This week the Center for Data Innovation held a panel discussion on “Data for Social Justice: The Impact of Data on Underserved Communities” to discuss how data can be used to better address the needs of underserved communities across different fields, such as health care and education. The panel featured Samir Goswami, the director of Government Professional Solutions at research firm LexisNexis; Linda Loubert, an affiliate researcher at Morgan State University’s Institute for Urban Research; Nicol Turner-Lee, the vice president and chief research & policy officer at the Minority Media and Telecommunications Council; Christopher Wolf, co-chair of the nonprofit Future of Privacy Forum think tank and national civil rights chair of nonprofit civil rights group the Anti-Defamation League; and Christopher Wood, executive director of research and advocacy nonprofit the Lesbian, Gay, Bisexual, and Transgender (LGBT) Technology Partnership & Institute.
First, the panelists discussed some of their favorite examples of how data can be used to promote social justice. Wolf discussed using data to identify discrimination. Specifically, he pointed to research from the Urban Institute that used Department of Education data to identify school segregation and the National School Board’s work using data to identify racial disparities in students pushed out of school by suspensions. Wood argued that the LGBT community has not been adequately counted in official statistics such as the Census and that better data is needed to understand the needs of the LGBT community. Goswami stressed that while big data analysis is a useful tool, political will is required to actually make use of insights that analysis generates. For example, he helped conduct a survey of homeless youth in Chicago with the Chicago Coalition for the Homeless, which found that the number of homeless youth far exceeded the number of beds available in local shelters. However, more than a decade after the research was published, the city has only marginally increased its supply of beds. Goswami also spoke about his experience working for Amnesty International and partnering with DataKind and Purdue University to use paper records on human rights violations to predict emerging hotspots of violations.

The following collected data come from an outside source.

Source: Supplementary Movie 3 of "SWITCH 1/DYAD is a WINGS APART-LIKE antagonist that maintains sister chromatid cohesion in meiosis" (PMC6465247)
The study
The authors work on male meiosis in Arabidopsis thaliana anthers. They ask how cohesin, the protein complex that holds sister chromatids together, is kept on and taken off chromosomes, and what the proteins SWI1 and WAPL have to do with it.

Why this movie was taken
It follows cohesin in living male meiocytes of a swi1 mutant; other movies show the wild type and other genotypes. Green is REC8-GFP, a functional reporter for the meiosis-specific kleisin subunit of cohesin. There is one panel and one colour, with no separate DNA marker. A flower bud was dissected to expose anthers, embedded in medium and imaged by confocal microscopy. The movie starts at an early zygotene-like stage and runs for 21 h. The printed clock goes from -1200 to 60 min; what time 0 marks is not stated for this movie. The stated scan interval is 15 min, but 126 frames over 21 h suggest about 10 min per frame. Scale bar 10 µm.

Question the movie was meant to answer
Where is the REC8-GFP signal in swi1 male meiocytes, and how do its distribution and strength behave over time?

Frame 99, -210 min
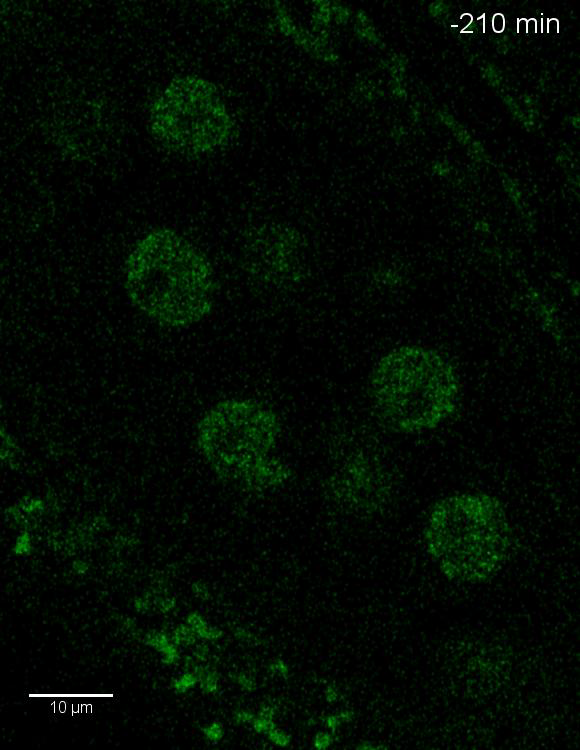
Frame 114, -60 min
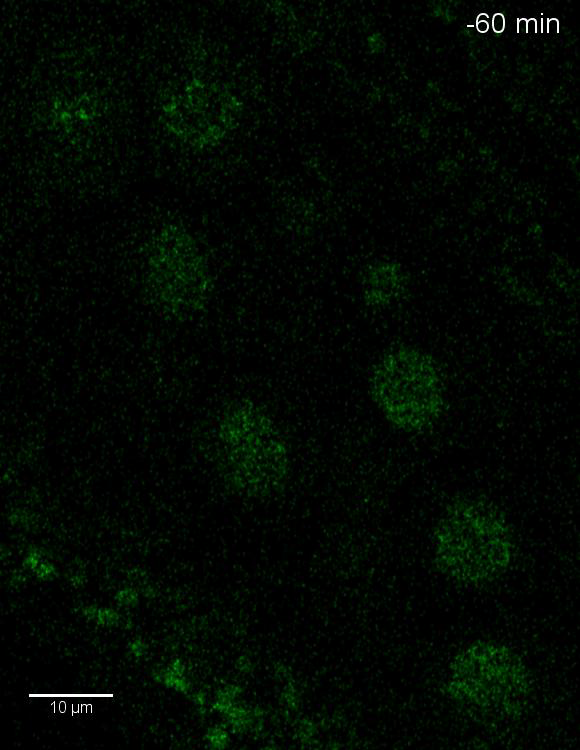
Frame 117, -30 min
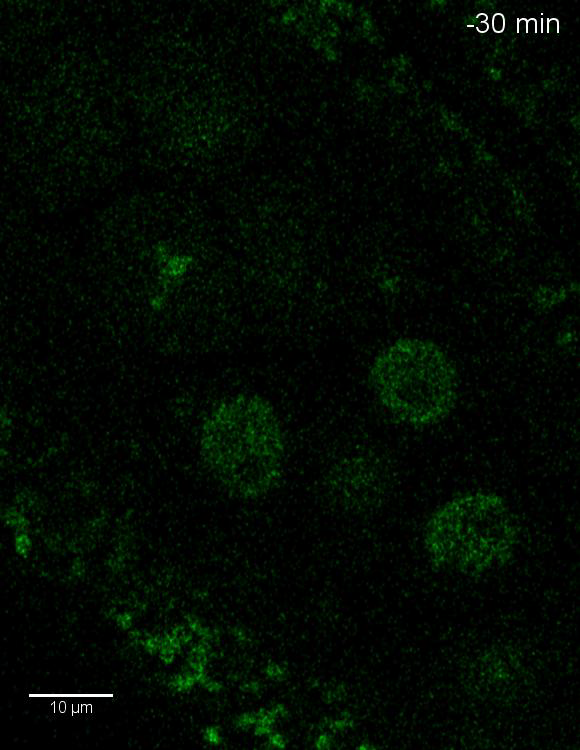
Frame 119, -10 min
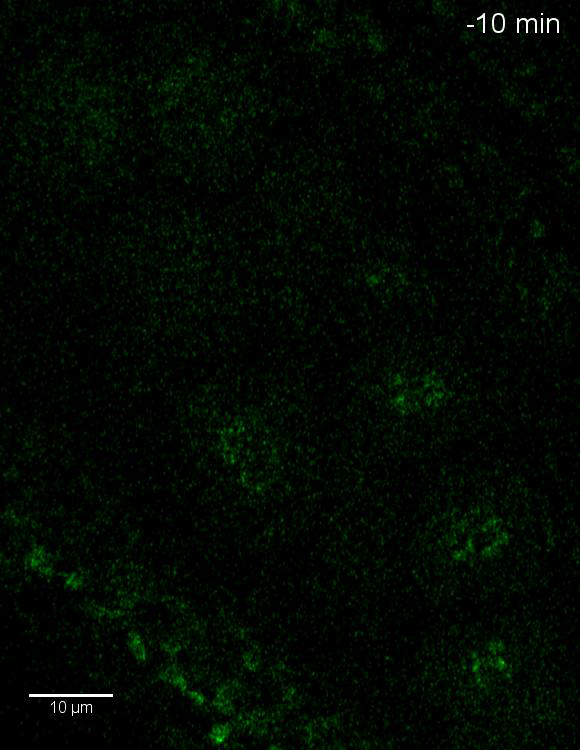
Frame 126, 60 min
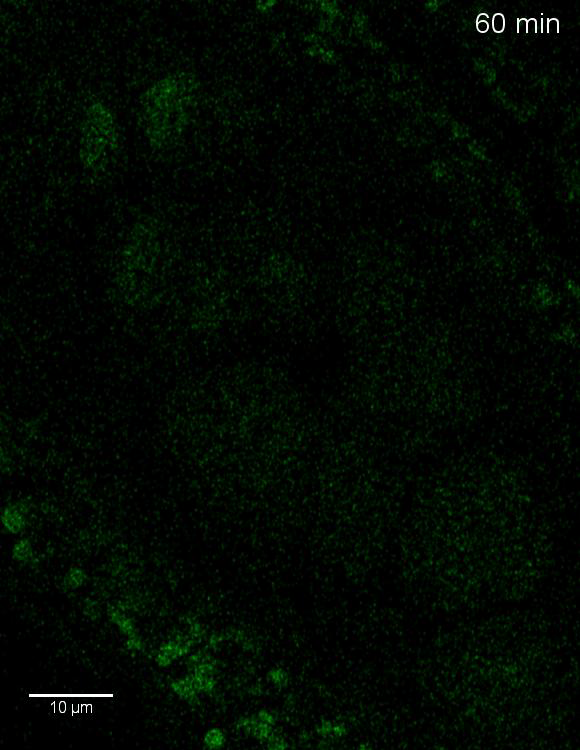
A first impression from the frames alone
Prophase exit unmasks a minor REC8 pool that stays in streaks and clumps without SWI1. Seen: for about 19 h REC8-GFP fills the nuclei without long threads. When the nuclear edge disappears and signal spreads through the cell, bright streaks, spots or a clump stay behind in every well-sectioned cell. Inference: nuclear envelope breakdown acts as a natural washout, diluting soluble REC8 so that a chromosome-bound fraction shows. That fraction may have been hidden by the soluble pool all along, or may load or become stable late. Established: SWI1 is thought to protect cohesin from WAPL, so a residue in swi1 implies WAPL-resistant sites (perhaps centromeres or heterochromatin), incomplete removal, or nonspecific trapping.

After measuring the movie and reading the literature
A little cohesin stays on chromosomes without SWI1
In one movie of Arabidopsis male meiotic cells lacking SWI1, a small part of the cohesin marker REC8-GFP stays in spots or bars, probably on the condensed chromosomes, for roughly 10 to 50 minutes after the nucleus opens; the paper's own figure already shows such spots and its peer review discusses them.

Two tests the interpretation needs are missing or went against it. The movie has no DNA or centromere marker, so chromosome binding is inferred. And my check that nuclear REC8 is diluted into the cell failed: the cytosol did not rise in 4 of 5 cells, though neighbouring cells contaminate the measurement and ring medians rose in 4 of 5.

What is seen: without SWI1, REC8-GFP fills the nucleus for most of the movie. In frames 114-122 the bright nuclear disc gives way to a cell-wide haze, and specks, a clump or a bar remain. By eye this holds for 7 of 7 followed cells. By measurement it is clear in 5 of 7, at 6 to 11 robust SD at best frame, against at most 4.3 in 12 null windows from four of those cells; the two upper-left cells are not clear, one scoring 3.9 in a frame where specks are visible. In 2 of 7 cells the residue becomes a straight central bar, read as an edge-on metaphase plate. It fades within roughly 10 to 50 min; focus jumps blur this.

The most likely reading is a small REC8 pool on chromosomes (about 80%). The triple mutant swi1 wapl1 wapl2, with REC8 on threads, forms similar, stronger bars. Condensed REC8 near clock 0 is seen by eye in 5 of 5 other movies, so the event is not special to swi1; the wild-type numbers are weaker support, since earlier frames score almost as high.

Untested: the cause of unmasking, whether the pool was hidden or late, and whether its sites resist WAPL. Prophase texture rises only slightly (Fano 6.2 to 6.8). Synthetic insertion shows that a 16% bound share on 20 long threads would be found in only 8% of nuclei, so this decides nothing. The authors' prophase immunostaining, fuzzy but chromatin-associated, favours a hidden pool.

The finding is not new. Fig. 5a shows the specks at swi1 metaphase I, and a reviewer drew the same inference; the authors answered with prophase data only. The nearest other paper, PMC6559805, describes diffuse REC8, then dots on condensed chromosomes, then near-complete loss in wild type. What is left is the time course and the bar shape in one swi1 movie. PMC11148194 states that all cohesive cohesin is gone in swi1 prophase, so whether this residue holds anything together remains unknown.

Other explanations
The first two are sub-readings of the residue and overlap the main explanation.
1. WAPL-resistant sites, e.g. centromeres or heterochromatin: about 25%. For: few discrete specks in Fig. 5a. Against: bars span the plate; no marker. Incomplete WAPL removal or exchanging REC8 fits as well. Untested.
2. Late loading or stabilisation: about 15%. For: slight texture rise; wild-type brightening at clock 0. Against: condensation predicts both; prophase immunostaining shows chromatin signal.
3. Nonspecific trapping in the spindle region or aggregates: about 15%. For: lower-right frames 121-122 look fibrous; no soluble-GFP control; no DNA marker. Against: compact bars and the triple-mutant resemblance.
4. Noise, focus or display artefact: under 5%. Null at 4.3 or below in 12 windows, and the paper's still shows it. Two of 7 cells are not clearly above null.

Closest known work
PMC6465247 (source, opened): nearest. Same residue as a still image, same inference raised by its reviewer. Left as new: only the time course at exit and the bar arrangement, from one movie.
PMC6559805 (opened, passages): wild-type REC8-GFP goes faint and diffuse, then small dots as fully condensed chromosomes, then almost disappears at anaphase I onset, with remaining centromeric REC8. Same reporter and sequence; differs in genotype.
PMC11148194 (Arabidopsis SORORIN, opened, passages): states all cohesive cohesin is lost in swi1 prophase, and suggests SORORIN acts at the metaphase I to anaphase I transition. It speaks against the residue being cohesive; no swi1 REC8 residue measured in the passages read.
Mercier 2001/2003: known only from the review exchange, not opened.

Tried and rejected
Dilution test by cytosol rise: no rise in 4 of 5 cells, annuli contaminated; reported as against/failed. Prophase texture as a test for a hidden pool: too insensitive for thread-spread signal; the inserted signal carried no added noise, so sensitivity is if anything overstated. Texture comparison with other movies: different display scaling and crude masks, not used as a calibrated control. Bound fraction from areas: needs a guessed plate thickness, no number given. Paired bodies at upper left in frames 122-126 may be REC8-GFP back in re-forming nuclei (inference), not counted as residue.

Next, the panelists turned specifically to data in education and health care. Wolf stressed the need for better communication around data use in these areas, citing public pushback on initiatives such as the Common Core curriculum standard and the now defunct InBloom education data consolidation nonprofit. Wolf also mentioned the importance of data de-identification in contexts where personal information is being shared, noting that organizations can also use contractual approaches to ensure data holders do not re-identify individuals. Turner-Lee mentioned that employer-sponsored fitness programs that use connected health devices have lowered premiums for employees. Wood suggested using data to investigate socioeconomic issues associated with community college dropout rates and improve student retention. Loubert stressed that social researchers are having difficulty putting big data to use and that more coordination in this area could help produce more data-driven insights.
Finally, the panelists discussed how policymakers can help close the “data divide,” the social and economic inequalities that may result from a lack of collection or use of data about individuals or communities. Turner said she is encouraged by Apple’s recent announcement of Apple Pay, a mobile banking app that will come with the new iPhone 6 models, because most people of color carry cell phones and access to such an app could help democratize banking. Wood and Wolf agreed that policies that limit data-driven innovation could widen the divide. Goswami urged the audience to consider the data divide in developing countries as well.
The wide range of examples the panelists drew from underscores the fact that data can be a force for social justice across multiple fields and industries. The panelists agreed that it was a good thing that government agencies have begun thinking through the relationship between data and social justice, but that much more needs to be done, particularly on the data collection side, to better meet the needs of underrepresented groups.